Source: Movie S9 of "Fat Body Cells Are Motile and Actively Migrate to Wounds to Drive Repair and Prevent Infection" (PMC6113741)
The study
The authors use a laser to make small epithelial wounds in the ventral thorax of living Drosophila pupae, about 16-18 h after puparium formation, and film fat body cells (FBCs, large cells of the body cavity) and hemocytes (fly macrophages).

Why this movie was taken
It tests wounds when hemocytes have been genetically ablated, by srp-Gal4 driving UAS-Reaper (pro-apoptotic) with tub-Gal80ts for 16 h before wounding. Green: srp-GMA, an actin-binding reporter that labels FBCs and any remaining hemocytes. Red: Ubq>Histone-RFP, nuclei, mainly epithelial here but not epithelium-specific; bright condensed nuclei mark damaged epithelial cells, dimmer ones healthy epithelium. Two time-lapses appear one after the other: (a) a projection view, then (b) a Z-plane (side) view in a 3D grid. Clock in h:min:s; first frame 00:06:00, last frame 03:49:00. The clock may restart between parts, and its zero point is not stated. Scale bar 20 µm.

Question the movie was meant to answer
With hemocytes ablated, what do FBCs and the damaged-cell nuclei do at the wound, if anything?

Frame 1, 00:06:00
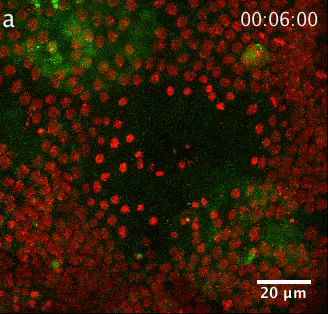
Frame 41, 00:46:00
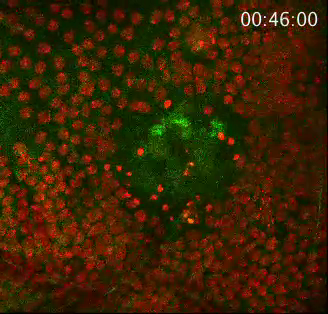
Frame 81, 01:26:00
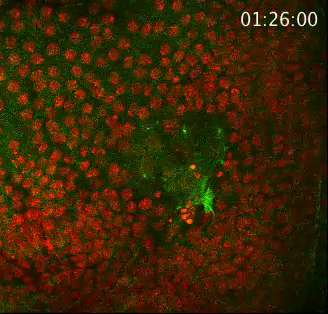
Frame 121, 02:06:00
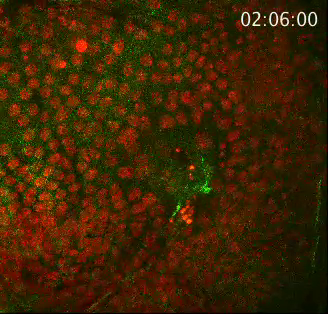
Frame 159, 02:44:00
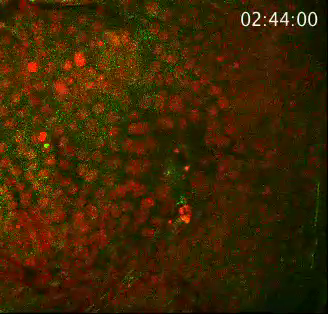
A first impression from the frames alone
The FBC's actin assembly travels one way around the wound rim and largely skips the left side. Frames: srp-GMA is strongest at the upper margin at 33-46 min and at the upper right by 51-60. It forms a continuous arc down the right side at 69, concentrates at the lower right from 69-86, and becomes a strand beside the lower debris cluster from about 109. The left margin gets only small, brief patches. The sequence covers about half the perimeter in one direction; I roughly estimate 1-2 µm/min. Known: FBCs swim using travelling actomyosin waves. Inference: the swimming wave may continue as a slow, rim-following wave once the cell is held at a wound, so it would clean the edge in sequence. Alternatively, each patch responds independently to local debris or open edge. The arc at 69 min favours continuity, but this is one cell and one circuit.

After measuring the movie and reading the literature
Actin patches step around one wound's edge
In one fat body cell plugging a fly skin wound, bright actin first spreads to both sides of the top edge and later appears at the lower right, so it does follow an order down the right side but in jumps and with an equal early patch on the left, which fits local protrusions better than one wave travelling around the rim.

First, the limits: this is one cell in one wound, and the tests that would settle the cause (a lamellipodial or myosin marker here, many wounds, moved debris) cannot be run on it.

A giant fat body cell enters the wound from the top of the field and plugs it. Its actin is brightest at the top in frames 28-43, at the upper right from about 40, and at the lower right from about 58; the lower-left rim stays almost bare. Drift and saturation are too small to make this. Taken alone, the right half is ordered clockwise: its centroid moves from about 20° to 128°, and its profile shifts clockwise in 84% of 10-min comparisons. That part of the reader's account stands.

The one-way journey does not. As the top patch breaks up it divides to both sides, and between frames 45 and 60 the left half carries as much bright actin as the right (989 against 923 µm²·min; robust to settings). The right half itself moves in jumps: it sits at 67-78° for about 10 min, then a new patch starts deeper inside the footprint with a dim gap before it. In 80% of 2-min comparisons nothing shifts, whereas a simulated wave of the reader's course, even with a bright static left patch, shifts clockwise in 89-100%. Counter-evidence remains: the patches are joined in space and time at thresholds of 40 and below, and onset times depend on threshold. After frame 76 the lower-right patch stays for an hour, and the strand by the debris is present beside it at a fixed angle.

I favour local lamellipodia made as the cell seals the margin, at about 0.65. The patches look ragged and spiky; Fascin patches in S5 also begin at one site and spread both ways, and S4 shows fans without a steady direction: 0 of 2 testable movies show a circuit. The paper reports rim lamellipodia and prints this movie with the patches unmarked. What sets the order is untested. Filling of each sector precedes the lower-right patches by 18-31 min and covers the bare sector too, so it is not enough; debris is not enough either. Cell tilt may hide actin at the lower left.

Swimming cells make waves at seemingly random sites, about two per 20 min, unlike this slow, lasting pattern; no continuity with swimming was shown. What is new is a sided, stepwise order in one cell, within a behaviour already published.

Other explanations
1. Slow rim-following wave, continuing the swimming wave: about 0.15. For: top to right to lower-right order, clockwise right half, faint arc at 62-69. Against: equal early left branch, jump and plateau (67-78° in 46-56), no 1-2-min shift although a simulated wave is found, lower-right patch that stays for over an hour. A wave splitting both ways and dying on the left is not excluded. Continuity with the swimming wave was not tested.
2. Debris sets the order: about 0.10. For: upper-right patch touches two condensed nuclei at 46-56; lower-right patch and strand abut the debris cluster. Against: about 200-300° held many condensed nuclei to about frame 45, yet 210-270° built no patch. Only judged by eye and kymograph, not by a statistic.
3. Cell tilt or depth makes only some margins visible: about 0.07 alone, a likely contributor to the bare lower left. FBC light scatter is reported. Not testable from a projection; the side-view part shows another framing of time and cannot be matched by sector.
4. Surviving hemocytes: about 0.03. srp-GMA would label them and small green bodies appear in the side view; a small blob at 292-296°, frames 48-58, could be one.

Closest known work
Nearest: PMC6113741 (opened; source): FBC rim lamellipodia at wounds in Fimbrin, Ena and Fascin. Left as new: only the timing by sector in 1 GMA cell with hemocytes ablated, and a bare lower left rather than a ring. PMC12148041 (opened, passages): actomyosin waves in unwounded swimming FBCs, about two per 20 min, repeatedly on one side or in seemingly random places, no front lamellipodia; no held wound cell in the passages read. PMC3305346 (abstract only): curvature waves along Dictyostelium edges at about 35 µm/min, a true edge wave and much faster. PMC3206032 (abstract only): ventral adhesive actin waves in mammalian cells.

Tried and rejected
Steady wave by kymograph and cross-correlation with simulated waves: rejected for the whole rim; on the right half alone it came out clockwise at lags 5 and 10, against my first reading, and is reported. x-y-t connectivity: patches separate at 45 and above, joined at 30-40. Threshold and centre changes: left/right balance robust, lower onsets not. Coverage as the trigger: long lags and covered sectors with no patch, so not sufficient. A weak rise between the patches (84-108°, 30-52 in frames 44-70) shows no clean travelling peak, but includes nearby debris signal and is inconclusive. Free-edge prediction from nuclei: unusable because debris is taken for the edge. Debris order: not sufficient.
__________
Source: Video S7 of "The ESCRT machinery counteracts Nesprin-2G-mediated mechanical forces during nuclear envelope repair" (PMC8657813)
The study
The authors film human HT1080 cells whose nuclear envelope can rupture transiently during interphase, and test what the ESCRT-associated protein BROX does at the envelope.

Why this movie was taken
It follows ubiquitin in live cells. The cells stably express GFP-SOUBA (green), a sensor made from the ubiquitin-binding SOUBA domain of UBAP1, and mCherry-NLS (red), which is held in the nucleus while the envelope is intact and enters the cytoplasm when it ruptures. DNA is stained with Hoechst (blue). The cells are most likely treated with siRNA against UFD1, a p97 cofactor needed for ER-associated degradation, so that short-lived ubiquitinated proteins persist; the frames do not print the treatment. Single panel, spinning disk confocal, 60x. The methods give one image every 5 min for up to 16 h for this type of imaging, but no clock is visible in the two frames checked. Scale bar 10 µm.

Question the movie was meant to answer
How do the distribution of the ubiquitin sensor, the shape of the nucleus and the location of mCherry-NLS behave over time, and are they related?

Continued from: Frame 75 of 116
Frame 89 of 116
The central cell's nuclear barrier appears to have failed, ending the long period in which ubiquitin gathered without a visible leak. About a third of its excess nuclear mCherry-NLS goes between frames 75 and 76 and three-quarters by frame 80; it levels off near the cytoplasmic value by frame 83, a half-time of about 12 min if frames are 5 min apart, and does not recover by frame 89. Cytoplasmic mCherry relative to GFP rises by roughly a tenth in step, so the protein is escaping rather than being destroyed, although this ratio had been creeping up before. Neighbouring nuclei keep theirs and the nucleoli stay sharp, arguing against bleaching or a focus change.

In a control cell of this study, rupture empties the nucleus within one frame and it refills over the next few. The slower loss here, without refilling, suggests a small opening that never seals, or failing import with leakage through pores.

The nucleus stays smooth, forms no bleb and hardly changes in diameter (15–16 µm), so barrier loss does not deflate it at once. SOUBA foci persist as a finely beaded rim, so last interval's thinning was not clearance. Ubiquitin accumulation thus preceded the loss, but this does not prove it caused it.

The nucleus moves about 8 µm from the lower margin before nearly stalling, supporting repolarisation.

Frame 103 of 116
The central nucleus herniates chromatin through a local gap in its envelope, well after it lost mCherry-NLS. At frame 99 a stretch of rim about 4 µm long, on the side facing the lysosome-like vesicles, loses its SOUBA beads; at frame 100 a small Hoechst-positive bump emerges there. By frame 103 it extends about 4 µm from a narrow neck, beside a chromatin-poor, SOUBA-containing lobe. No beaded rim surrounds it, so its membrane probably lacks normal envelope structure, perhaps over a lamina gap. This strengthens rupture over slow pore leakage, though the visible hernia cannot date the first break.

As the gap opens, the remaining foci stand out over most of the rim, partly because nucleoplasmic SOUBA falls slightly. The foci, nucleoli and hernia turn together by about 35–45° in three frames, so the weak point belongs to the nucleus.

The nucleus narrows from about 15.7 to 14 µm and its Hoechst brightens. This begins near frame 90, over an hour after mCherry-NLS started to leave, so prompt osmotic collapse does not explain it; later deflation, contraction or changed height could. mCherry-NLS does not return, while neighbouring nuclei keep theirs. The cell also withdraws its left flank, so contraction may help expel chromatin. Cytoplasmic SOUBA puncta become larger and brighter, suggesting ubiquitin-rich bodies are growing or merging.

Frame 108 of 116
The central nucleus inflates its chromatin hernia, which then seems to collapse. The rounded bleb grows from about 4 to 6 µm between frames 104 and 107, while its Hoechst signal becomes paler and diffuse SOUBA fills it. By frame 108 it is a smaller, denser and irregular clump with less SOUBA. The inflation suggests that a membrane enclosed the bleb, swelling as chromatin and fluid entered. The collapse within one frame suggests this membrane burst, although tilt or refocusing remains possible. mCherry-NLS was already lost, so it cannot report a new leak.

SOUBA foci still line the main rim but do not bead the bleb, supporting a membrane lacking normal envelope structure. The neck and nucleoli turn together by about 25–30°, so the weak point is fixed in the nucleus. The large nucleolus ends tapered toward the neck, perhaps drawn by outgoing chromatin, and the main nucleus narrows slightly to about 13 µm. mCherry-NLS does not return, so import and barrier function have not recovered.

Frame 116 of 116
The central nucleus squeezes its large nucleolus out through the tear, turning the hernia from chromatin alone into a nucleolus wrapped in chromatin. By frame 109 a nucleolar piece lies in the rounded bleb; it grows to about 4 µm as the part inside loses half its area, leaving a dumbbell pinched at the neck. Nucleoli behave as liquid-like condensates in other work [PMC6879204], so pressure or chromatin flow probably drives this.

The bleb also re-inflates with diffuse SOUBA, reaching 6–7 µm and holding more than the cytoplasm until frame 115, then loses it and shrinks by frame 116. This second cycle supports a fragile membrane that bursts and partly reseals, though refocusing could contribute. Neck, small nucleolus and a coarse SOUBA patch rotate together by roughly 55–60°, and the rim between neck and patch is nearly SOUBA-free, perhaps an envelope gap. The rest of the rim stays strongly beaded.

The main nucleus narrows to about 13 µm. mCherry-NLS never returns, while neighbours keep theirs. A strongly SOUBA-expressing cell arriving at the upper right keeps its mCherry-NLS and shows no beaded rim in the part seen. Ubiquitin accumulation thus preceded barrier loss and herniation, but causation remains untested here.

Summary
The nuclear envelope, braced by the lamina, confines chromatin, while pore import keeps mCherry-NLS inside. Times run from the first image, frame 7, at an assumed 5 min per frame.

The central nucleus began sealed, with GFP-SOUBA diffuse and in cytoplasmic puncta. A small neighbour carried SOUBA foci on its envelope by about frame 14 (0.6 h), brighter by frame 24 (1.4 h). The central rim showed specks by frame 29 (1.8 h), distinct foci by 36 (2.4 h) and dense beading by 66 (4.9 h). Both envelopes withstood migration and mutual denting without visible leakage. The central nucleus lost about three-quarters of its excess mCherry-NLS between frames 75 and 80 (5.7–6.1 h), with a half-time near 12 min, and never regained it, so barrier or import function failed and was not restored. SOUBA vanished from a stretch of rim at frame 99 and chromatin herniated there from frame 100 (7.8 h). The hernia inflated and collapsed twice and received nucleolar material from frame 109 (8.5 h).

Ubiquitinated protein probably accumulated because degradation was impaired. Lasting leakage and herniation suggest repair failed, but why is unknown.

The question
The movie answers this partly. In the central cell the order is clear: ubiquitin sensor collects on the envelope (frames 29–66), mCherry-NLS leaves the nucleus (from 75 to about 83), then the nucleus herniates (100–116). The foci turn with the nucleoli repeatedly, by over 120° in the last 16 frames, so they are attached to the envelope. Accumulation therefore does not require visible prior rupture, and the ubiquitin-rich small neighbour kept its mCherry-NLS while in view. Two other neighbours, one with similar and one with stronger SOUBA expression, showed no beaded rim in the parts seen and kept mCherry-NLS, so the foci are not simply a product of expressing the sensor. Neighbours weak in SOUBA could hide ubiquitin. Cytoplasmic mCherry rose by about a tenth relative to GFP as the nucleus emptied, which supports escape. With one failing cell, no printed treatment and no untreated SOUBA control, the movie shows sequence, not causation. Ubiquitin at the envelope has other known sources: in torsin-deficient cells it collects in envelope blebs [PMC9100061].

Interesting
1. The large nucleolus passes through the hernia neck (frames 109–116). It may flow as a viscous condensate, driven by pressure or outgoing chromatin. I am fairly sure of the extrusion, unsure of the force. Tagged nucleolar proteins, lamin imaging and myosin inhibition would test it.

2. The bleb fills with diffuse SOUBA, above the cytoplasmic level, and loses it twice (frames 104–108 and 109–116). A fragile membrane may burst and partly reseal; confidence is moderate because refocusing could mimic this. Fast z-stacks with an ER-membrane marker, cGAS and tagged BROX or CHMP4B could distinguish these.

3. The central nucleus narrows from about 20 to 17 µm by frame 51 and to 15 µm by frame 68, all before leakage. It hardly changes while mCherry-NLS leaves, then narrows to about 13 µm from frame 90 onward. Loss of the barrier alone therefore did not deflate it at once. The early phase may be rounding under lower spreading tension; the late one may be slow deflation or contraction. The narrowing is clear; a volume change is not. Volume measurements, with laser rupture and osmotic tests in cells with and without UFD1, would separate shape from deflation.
__________
- WHAT THE EXERCISE ASKS:
Return exactly the lines above, from the one with "Frame 41, 00:46:00" up to and including the one with "Frame 159, 02:44:00", and include no pictures.

- RESULT OF THE TASK:
Frame 41, 00:46:00
Frame 81, 01:26:00
Frame 121, 02:06:00
Frame 159, 02:44:00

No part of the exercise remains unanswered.